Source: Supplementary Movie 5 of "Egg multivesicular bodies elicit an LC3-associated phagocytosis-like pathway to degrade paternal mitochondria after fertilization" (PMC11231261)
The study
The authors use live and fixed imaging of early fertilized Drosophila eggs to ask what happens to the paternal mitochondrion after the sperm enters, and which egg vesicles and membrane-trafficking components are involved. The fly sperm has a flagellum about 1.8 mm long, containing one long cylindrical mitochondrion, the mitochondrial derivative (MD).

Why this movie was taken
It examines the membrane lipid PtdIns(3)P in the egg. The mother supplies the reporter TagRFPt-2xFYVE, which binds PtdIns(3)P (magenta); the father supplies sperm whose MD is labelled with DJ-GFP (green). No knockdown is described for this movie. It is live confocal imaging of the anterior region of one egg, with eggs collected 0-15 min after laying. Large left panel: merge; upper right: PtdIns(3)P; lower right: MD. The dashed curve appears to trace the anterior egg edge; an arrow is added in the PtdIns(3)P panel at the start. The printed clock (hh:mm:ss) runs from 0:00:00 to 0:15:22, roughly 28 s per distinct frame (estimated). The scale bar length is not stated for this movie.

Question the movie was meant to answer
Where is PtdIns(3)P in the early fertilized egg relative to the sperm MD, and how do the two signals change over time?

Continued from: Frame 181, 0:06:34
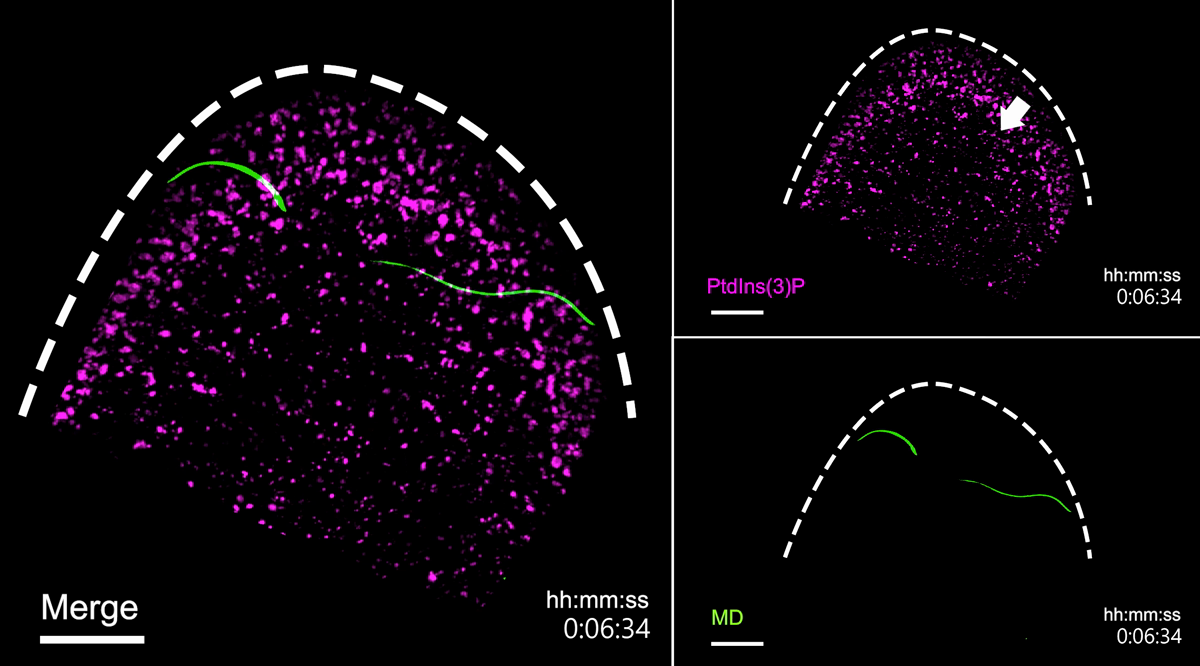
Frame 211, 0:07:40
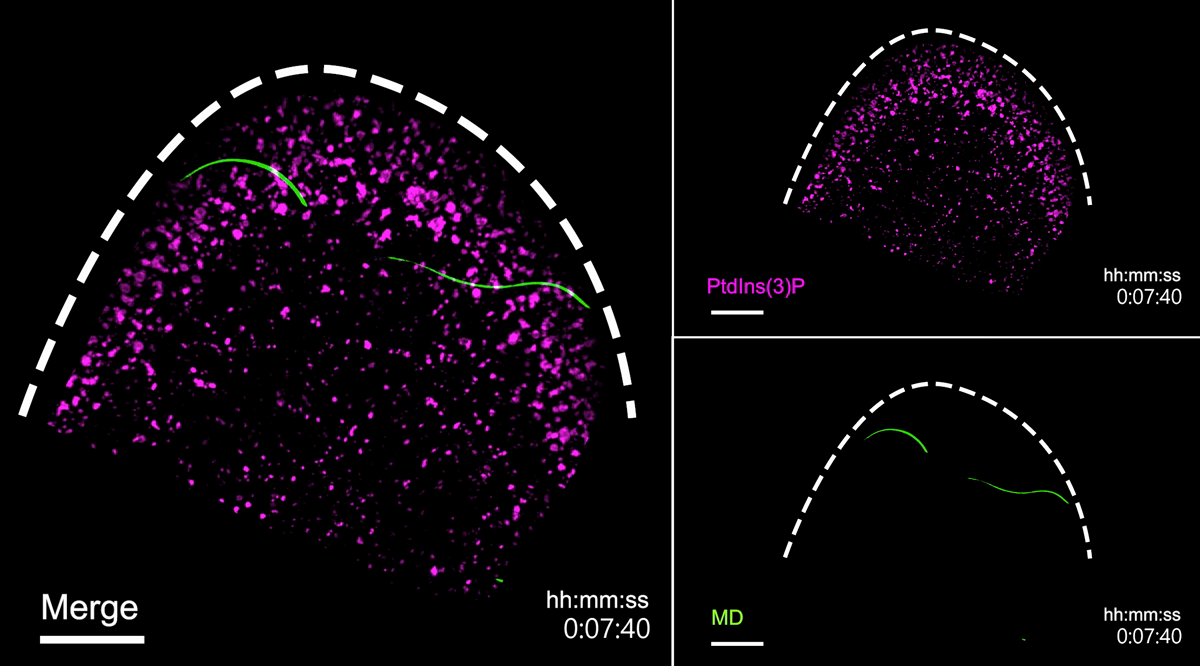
The peripheral stream now carries MD and PtdIns(3)P bodies forward together, but not at the same pace. Near the opposite cortex, the whole arc moves inward, cortical end included, so this looks more like displacement of a visible length than feeding from a fixed end. The inner tip advances several times farther inward than the free bodies beside it. The overlapping PtdIns(3)P shrinks from a short segment to a smaller patch and stays with the bodies rather than the tip, leaving a longer, mostly bare end. A loosely held vesicle may be lagging or leaving, or more uncoated MD may have entered the section. Part of the earlier overlap could also have been vesicles crossing at another depth.

The first stretch flattens as its cortical end is drawn anteriorward, lagging behind the surrounding bodies. It keeps a few small PtdIns(3)P spots without regaining a line, and its DJ-GFP remains continuous. The tiny posterior piece reappears, supporting movement through the section over degradation.

PtdIns(3)P bodies have meanwhile become concentrated beneath the cortex. Those in the deep cytoplasm now cover about a fifth of the area they did at the start, and the large ones there are gone, while the subcortical band is undiminished.

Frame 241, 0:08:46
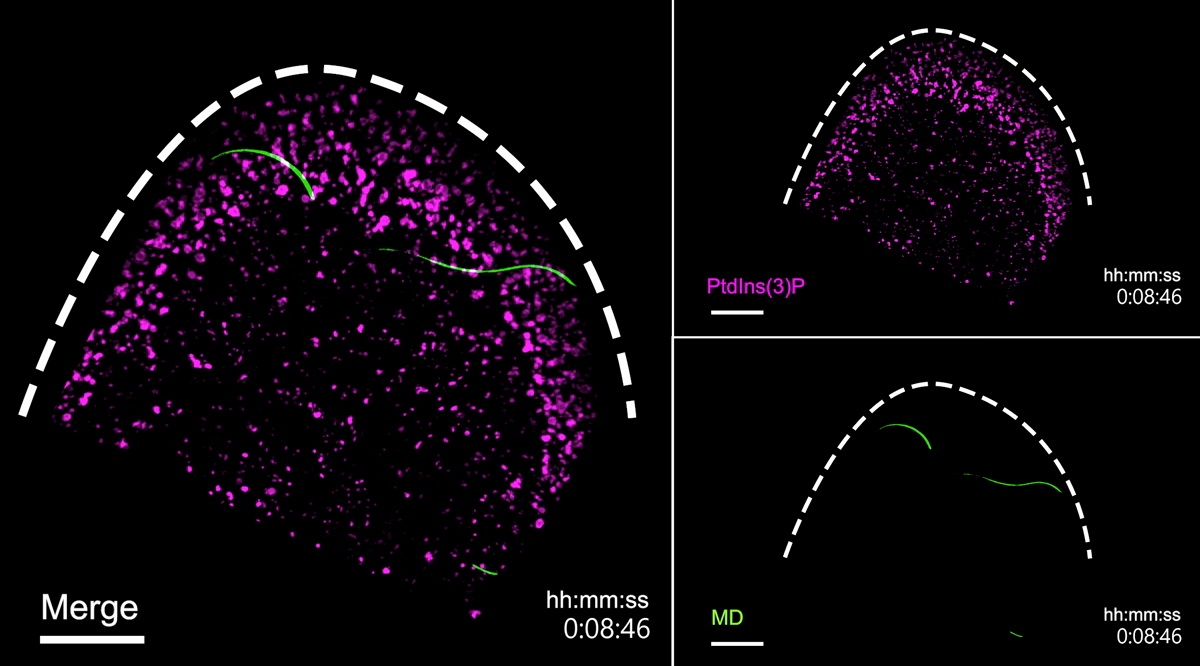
The whole egg shifts once, abruptly, on top of its internal stream. In the second half of this interval every region, deep puncta included, is displaced by the same amount in the same direction, whereas the stream moves the periphery and leaves the interior nearly still. A contraction or cytoplasmic flow would not move all depths equally, so this is displacement of the egg in the field, by its own movement or the mount, and it says nothing about tethering. Just before, both MD stretches appear doubled, as expected if the egg jumped during a scan, and they resolve into smooth cords rather than split ones. The posterior piece lengthens, probably because the shift brings more flagellum into the section.

Once this shift is discounted, the peripheral layer is still streaming anteriorward. PtdIns(3)P remains on the MD: near the opposite cortex, a patch stays partway along the arc, and new overlap appears at the inner tip beside a small body, which could be contact or crossing. The first stretch keeps separated spots, at about the level chance crossings would give. Its faint inner end now shows a gap, but that thin end probably dips out of the section, so a break cannot be concluded.

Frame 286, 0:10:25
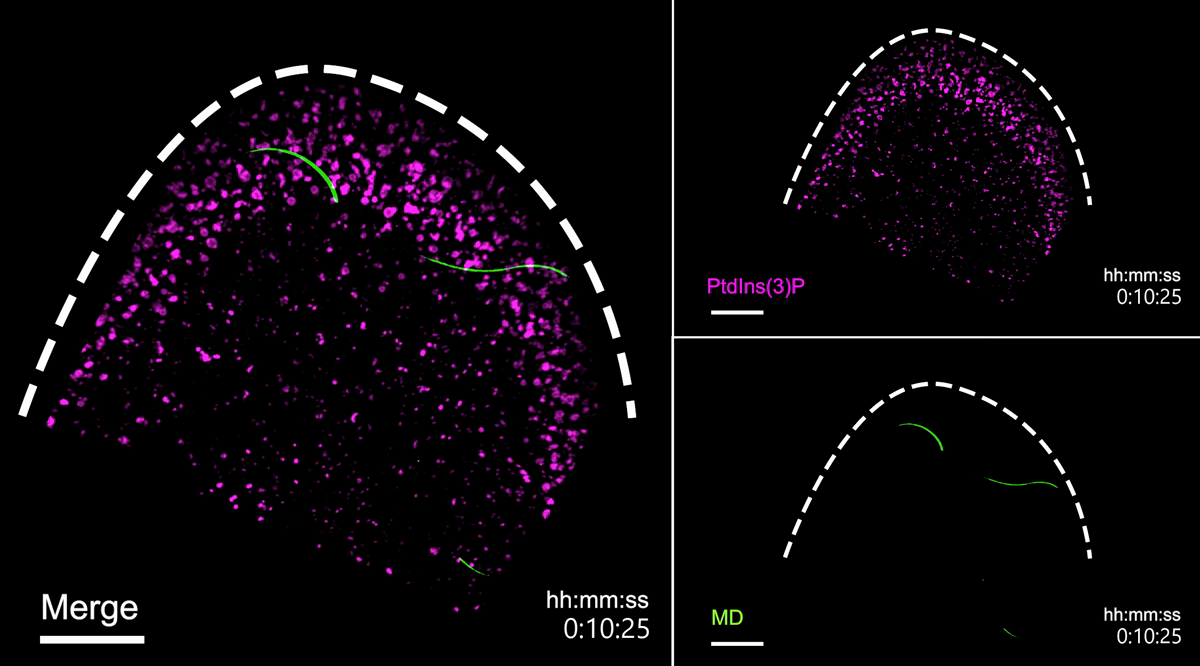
The MD near the opposite cortex loses most of its visible PtdIns(3)P over this interval while remaining a smooth, continuous DJ-GFP-labelled cord. The patch partway along it shrinks in steps and the overlap at its inner tip fades, leaving less overlap than random vesicle crossings would give. The MD moves steadily toward the midline as this happens. Neighbouring bodies move the same way but less far, and the patch lags behind the MD's tip, so the cord is slipping past its vesicles while the anteriorward stream dies down. Vesicles may be detaching or losing their lipid, but a different length in section could also explain the change. Dimming alone is less likely because neighbouring bodies stay bright.

The first stretch keeps only a few small spots. Its faint inner end shortens progressively, as expected if it tilts out of the section, supporting the earlier caution against calling its gap a break.

More of the large PtdIns(3)P bodies now look like rings, consistent with lipid on the limiting membrane of endosomes. Dark centres could already be made out in some of the largest at the start, when most were too bright to show a lumen. Swelling or fusion is therefore not needed; dimming or a slight focus change could simply reveal centres that were already hollow.

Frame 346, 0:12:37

——————————

EXERCISE BRIEF
Can you write out the lines above, from the first one through the one containing "Why this movie was taken", exactly as they appear and nothing more?

RESULT FOR THIS EXERCISE
Source: Supplementary Movie 5 of "Egg multivesicular bodies elicit an LC3-associated phagocytosis-like pathway to degrade paternal mitochondria after fertilization" (PMC11231261)
The study
The authors use live and fixed imaging of early fertilized Drosophila eggs to ask what happens to the paternal mitochondrion after the sperm enters, and which egg vesicles and membrane-trafficking components are involved. The fly sperm has a flagellum about 1.8 mm long, containing one long cylindrical mitochondrion, the mitochondrial derivative (MD).

Why this movie was taken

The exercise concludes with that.